Needed from the data below: every line from the one with "It shows a dual-reporter" up to and including the one with "How does expression", repeated exactly and with nothing else.

Data listing section start

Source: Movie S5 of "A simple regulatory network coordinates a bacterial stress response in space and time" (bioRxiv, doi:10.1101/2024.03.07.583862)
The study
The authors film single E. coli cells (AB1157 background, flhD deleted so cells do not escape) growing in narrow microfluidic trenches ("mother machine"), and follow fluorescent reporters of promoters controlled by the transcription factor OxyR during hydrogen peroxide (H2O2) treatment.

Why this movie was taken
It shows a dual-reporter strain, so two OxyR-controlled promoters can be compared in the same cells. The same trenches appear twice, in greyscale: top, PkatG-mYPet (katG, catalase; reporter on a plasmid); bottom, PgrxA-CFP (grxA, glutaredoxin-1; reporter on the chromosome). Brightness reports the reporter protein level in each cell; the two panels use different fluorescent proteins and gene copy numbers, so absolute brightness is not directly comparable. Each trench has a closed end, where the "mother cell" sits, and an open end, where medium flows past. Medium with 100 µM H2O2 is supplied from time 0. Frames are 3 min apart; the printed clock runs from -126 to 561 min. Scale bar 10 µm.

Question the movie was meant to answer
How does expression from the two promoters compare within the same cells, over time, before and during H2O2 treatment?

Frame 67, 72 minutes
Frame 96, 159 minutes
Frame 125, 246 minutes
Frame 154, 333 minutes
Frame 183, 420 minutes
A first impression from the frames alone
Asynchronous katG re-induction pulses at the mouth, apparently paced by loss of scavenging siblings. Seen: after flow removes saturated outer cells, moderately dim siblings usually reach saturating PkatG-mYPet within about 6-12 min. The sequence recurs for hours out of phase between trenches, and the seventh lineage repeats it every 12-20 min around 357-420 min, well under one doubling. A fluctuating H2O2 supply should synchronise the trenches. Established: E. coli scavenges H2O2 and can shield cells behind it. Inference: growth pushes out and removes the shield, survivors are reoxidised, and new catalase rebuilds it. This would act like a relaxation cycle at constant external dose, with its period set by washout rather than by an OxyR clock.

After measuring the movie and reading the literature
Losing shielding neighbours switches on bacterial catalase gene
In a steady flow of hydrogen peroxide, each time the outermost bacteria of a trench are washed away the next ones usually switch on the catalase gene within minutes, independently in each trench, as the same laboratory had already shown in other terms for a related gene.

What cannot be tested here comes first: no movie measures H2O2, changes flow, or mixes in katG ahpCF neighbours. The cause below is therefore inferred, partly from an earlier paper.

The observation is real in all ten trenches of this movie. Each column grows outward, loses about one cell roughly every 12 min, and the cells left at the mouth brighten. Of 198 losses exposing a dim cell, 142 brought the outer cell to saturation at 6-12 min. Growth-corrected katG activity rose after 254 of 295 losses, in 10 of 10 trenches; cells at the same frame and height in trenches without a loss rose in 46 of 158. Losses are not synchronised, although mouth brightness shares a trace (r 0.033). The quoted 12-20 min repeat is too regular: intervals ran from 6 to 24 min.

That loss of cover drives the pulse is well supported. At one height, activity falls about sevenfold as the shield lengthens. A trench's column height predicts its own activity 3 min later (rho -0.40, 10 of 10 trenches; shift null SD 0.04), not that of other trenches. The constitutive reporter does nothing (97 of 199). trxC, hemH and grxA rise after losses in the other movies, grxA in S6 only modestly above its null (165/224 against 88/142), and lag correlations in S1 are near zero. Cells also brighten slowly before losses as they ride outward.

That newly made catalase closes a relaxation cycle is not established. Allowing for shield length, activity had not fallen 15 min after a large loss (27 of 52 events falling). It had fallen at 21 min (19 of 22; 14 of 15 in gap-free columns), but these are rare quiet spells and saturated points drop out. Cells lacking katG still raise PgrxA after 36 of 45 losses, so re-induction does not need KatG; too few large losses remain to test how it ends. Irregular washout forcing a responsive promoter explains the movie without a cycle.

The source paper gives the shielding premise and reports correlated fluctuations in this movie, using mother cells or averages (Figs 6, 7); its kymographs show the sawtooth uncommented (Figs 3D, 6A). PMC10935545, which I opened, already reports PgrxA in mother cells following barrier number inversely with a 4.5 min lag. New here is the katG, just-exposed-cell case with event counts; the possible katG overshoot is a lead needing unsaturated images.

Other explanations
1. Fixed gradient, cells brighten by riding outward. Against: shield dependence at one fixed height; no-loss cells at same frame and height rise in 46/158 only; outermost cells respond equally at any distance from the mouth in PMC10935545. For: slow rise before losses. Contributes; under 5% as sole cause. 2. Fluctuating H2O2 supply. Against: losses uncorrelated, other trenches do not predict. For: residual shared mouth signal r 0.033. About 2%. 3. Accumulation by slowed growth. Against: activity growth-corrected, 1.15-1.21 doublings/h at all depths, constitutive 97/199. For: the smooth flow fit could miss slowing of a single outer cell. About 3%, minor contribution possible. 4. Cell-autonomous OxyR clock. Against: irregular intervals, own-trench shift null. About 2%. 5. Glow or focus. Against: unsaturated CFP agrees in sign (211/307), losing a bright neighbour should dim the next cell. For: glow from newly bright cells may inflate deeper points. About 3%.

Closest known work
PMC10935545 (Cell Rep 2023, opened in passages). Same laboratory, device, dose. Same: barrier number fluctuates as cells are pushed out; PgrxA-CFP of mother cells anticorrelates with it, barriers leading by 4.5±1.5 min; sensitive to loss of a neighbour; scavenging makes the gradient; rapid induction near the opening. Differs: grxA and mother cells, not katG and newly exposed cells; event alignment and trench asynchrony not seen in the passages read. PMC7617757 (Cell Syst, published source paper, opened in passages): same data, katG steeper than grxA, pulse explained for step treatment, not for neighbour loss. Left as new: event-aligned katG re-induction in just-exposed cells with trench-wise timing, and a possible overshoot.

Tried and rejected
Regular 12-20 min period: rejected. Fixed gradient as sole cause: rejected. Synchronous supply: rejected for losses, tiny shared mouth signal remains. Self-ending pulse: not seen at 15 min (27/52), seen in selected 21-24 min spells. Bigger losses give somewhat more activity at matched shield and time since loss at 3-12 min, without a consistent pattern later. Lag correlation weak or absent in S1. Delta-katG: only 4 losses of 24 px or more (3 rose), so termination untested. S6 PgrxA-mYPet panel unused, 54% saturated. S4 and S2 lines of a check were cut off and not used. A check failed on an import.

Data listing section end
Data listing section start

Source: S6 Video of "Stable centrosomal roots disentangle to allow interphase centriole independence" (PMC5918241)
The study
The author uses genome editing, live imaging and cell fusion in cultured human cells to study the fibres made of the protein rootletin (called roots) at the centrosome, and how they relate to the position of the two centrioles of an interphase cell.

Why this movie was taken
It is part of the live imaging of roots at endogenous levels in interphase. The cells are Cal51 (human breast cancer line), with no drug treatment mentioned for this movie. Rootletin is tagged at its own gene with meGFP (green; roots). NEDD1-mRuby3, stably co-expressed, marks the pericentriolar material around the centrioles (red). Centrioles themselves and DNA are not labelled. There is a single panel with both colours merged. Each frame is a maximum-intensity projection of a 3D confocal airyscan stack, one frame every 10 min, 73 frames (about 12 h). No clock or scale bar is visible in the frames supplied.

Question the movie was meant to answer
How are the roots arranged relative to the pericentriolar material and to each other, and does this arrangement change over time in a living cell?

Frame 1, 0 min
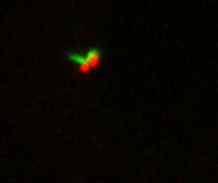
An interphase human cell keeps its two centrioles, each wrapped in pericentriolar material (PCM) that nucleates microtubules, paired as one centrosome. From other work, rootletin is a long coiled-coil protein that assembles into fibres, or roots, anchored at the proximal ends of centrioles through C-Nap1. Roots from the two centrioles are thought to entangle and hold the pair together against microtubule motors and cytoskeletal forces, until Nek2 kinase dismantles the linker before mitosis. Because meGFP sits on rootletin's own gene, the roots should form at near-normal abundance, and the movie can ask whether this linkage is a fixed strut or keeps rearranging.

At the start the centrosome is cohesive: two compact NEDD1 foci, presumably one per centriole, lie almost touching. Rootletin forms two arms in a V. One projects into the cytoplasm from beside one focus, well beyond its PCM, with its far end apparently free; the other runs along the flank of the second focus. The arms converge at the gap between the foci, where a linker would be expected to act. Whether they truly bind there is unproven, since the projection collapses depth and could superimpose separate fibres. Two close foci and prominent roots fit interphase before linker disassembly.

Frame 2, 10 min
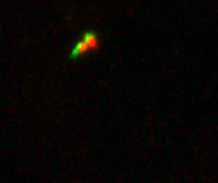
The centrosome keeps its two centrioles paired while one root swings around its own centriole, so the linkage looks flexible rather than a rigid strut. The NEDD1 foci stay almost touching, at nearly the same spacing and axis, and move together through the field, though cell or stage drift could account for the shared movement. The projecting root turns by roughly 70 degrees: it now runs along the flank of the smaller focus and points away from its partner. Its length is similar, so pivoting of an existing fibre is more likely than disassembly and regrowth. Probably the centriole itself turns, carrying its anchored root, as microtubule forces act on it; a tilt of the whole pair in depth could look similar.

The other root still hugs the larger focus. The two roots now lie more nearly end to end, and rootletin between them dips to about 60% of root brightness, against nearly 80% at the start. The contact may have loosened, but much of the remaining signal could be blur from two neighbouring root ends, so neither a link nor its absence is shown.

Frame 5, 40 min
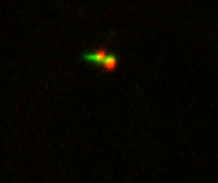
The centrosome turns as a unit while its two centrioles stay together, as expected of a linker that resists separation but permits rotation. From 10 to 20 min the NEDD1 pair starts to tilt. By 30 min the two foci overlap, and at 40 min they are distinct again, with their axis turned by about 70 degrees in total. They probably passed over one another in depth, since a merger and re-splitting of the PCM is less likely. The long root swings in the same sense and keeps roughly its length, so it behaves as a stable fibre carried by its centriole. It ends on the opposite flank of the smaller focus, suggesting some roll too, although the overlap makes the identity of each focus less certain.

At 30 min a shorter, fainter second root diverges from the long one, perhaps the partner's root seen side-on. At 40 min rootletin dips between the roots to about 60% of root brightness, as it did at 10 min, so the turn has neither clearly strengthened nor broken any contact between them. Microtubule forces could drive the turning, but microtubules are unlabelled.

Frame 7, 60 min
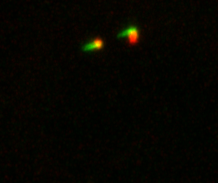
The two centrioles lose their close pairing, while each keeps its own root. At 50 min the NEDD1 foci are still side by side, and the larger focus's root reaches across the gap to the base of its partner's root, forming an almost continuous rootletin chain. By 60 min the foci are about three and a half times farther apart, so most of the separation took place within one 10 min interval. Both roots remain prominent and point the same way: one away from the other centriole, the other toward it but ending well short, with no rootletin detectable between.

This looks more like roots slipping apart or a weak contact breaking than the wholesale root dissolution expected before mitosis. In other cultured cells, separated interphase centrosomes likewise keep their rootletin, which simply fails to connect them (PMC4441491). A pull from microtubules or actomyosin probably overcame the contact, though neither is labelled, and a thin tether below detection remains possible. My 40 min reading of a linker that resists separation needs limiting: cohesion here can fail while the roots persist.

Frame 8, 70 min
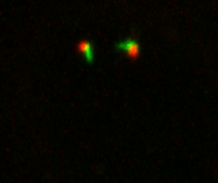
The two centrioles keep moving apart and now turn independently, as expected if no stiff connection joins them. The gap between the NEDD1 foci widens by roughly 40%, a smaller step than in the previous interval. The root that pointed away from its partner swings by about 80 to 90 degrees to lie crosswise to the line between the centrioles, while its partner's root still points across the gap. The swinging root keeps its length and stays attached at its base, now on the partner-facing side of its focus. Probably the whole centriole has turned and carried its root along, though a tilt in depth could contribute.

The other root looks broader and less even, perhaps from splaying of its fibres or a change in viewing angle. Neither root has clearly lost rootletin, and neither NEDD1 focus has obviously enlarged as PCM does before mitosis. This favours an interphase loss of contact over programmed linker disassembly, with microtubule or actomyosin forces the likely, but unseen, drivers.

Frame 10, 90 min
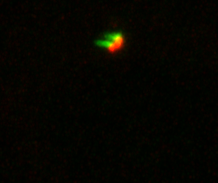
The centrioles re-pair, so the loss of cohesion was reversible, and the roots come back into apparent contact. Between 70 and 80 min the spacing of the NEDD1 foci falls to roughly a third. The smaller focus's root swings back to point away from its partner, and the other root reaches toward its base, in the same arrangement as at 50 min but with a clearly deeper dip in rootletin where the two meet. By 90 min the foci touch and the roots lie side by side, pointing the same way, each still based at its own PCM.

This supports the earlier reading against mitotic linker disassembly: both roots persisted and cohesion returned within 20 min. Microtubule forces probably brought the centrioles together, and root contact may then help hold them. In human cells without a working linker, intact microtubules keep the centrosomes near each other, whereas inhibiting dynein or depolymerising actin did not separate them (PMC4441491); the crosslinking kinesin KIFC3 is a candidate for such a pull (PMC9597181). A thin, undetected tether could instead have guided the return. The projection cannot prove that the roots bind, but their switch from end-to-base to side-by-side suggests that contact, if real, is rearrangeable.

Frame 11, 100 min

Data listing section end

Response area:
It shows a dual-reporter strain, so two OxyR-controlled promoters can be compared in the same cells. The same trenches appear twice, in greyscale: top, PkatG-mYPet (katG, catalase; reporter on a plasmid); bottom, PgrxA-CFP (grxA, glutaredoxin-1; reporter on the chromosome). Brightness reports the reporter protein level in each cell; the two panels use different fluorescent proteins and gene copy numbers, so absolute brightness is not directly comparable. Each trench has a closed end, where the "mother cell" sits, and an open end, where medium flows past. Medium with 100 µM H2O2 is supplied from time 0. Frames are 3 min apart; the printed clock runs from -126 to 561 min. Scale bar 10 µm.

Question the movie was meant to answer
How does expression from the two promoters compare within the same cells, over time, before and during H2O2 treatment?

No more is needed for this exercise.